Regime mobilisiert Militärs, Arbeiter und Studenten, um gefallene Kämpfer in Venezuela zu verabschieden



Das kubanische Regime organisiert Staatsbegräbnisse für 32 in Venezuela gefallene Militärs und bezeichnet sie als "gefallene Kämpfer". Die Veranstaltungen umfassen Trauerzüge und militärische Zeremonien, wobei eine auffällige staatliche Präsenz zu verzeichnen ist.

Teil der Prozession der Särge mit den verstorbenen Militärs in Venezuela.Foto © Prensa Latina

Nach Jahren des offiziellen Schweigens hat das kubanische Regime begonnen, die Überreste der 32 in Venezuela gefallenen Militärs in Havanna zu empfangen, die nun als „gefallene Kämpfer“ präsentiert werden, in einer Reihe von sorgfältig vom Staat organisierten Hommagen, die an verschiedenen Orten im Land wiederholt werden.

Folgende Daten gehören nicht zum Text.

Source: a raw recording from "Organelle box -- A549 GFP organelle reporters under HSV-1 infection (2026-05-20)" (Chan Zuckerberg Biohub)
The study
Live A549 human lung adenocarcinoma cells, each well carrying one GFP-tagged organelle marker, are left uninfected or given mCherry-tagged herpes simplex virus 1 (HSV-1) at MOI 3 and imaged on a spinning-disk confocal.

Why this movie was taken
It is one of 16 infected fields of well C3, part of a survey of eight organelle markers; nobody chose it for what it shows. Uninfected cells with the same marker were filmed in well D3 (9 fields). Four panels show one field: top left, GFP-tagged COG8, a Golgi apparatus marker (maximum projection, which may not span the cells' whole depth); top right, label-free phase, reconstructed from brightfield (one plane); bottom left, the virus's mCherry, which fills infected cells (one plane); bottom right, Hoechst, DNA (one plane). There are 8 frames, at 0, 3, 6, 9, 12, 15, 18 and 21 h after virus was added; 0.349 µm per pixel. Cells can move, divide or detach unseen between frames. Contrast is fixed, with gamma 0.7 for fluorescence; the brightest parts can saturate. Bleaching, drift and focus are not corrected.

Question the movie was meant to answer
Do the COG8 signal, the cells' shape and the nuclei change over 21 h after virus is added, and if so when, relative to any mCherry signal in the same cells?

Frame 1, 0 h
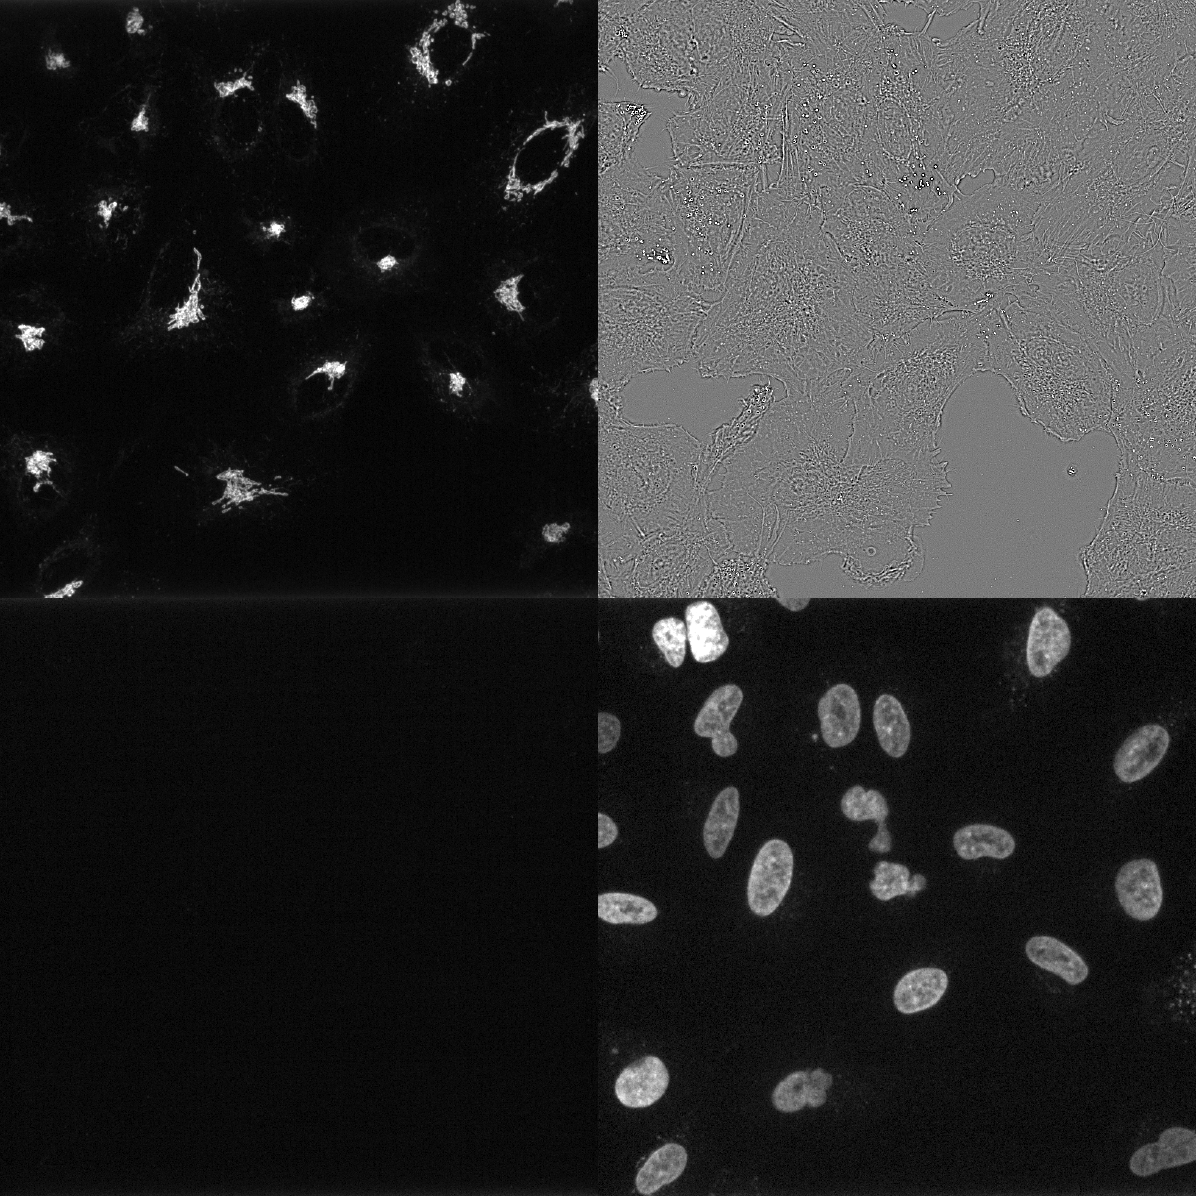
These A549 lung carcinoma cells form a flat, spread, nearly continuous sheet with a few cell-free gaps. Their GFP-tagged COG8 belongs to the COG complex, a tether on Golgi membranes that catches vesicles recycling between cisternae and so keeps glycosylation enzymes in place. COG8 therefore reports both Golgi shape and the tether's hold on the membrane. Microtubules and dynein normally gather the stacks into a ribbon beside the nucleus.

HSV-1 delivers its genome to the nucleus, where it transcribes, replicates and assembles capsids; these later acquire their envelopes from trans-Golgi and endosomal membranes. In other studies, infection fragments the Golgi and pushes host chromatin to the nuclear edge. The experiment asks whether and when that happens here, relative to mCherry, which reports viral gene expression rather than entry.

At 0 h no cell has detectable mCherry, as expected before viral protein has been made. Most cells hold COG8 in a compact juxtanuclear cluster or short ribbon, but two have Golgi wrapped around the nucleus, so that layout predates any viral effect. Most nuclei are smooth ovals with textured chromatin. Several are already lobed, probably reflecting this cancer line's nuclear irregularity, and two neighbours stain especially brightly, perhaps from higher DNA content or compaction.

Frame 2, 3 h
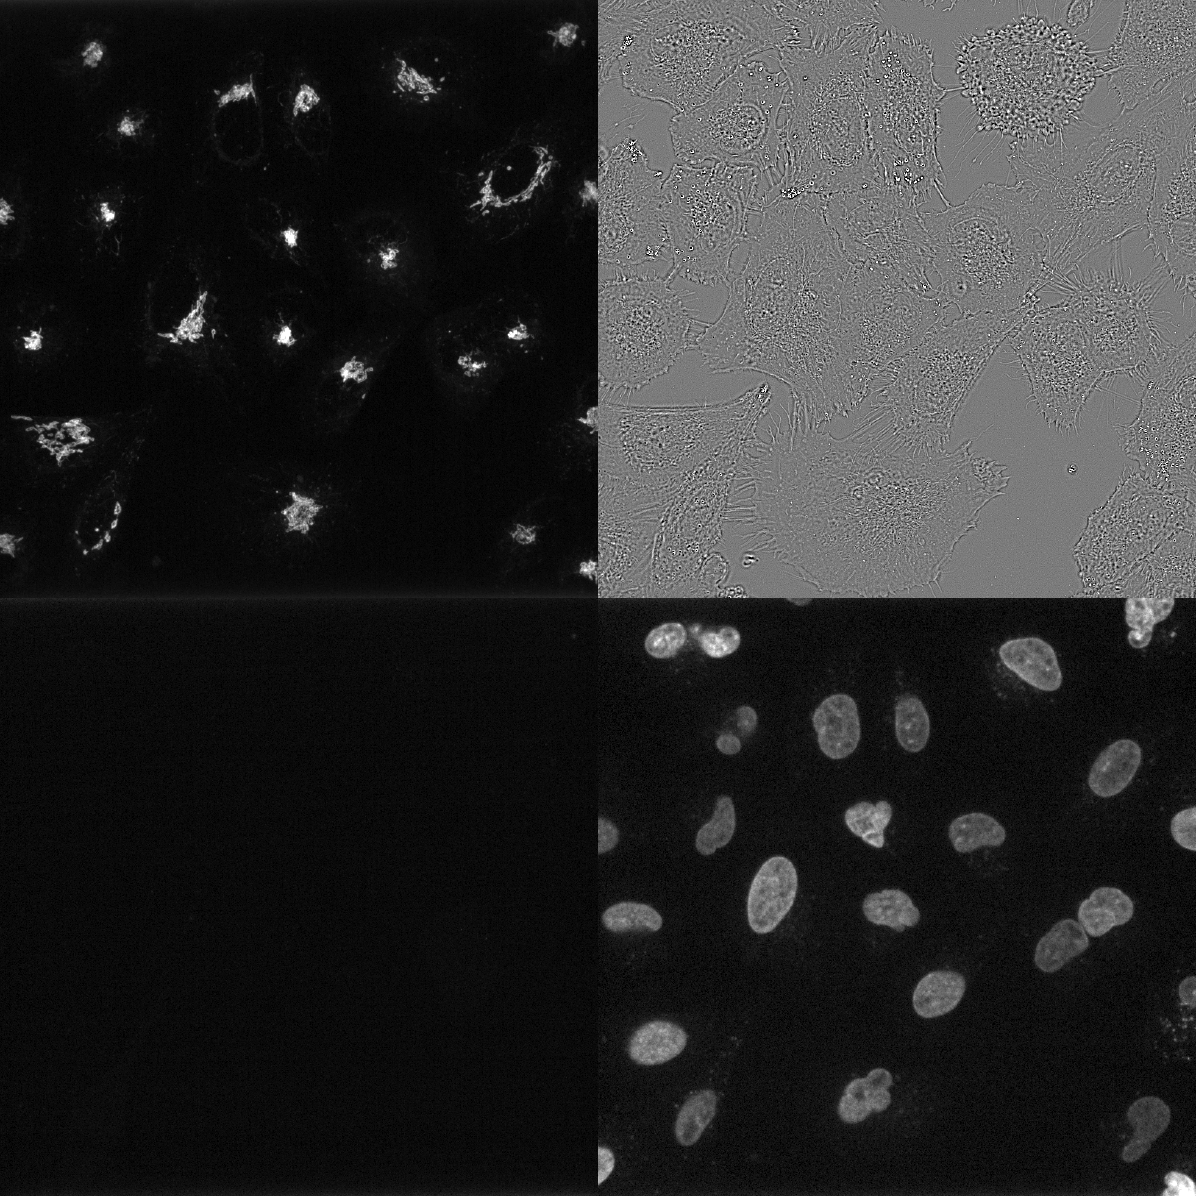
The cells are losing contact and contracting just as the first traces of viral reporter appear. Two cells carry barely detectable, cell-filling mCherry: one in the right-hand group and a narrow one at lower left. No other cell rises above background, though entry and immediate-early transcription could be under way there. Gaps have opened between once-confluent neighbours, and several cells trail fine spikes, probably retraction fibres left at adhesions as actomyosin pulls the edge in. One upper-right cell, without reporter, has drawn into a rough, blebbed disc; its nucleus remains large and uncondensed, which argues against mitosis or late apoptosis. Early infection could drive this, as could the inoculum. Two uninfected fields close their gaps over the same 3 h, so time and imaging alone do not explain it.

The Golgi is mostly intact. Most cells keep a juxtanuclear COG8 cluster, and the contracting cell's former perinuclear ring is now a loose one-sided cluster. The lower-left cell with COG8 in separate pieces around its nucleus is one of the two reporter-positive cells, so Golgi breakup and viral expression may begin together there. Chromatin shows no clear margination. The upper-left lobed nucleus appears as two small bodies, perhaps because a single plane misses their connection.

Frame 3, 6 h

Die von der offiziellen Presse und staatlichen Institutionen veröffentlichten Szenen zeigen eine Atmosphäre von Feierlichkeit und Kontrolle, deren zentraler Punkt die fünfjährige Trauerkarawane, eskortiert von motorisierten Truppen ist, Särge, die mit der kubanischen Flagge bedeckt sind und die Hauptstraßen der kubanischen Hauptstadt durchfahren, Ehrenwachen und Zeremonien in militärischen Einrichtungen, während der offizielle Bericht von Heldentum, Opferbereitschaft und Verteidigung der Souveränität spricht.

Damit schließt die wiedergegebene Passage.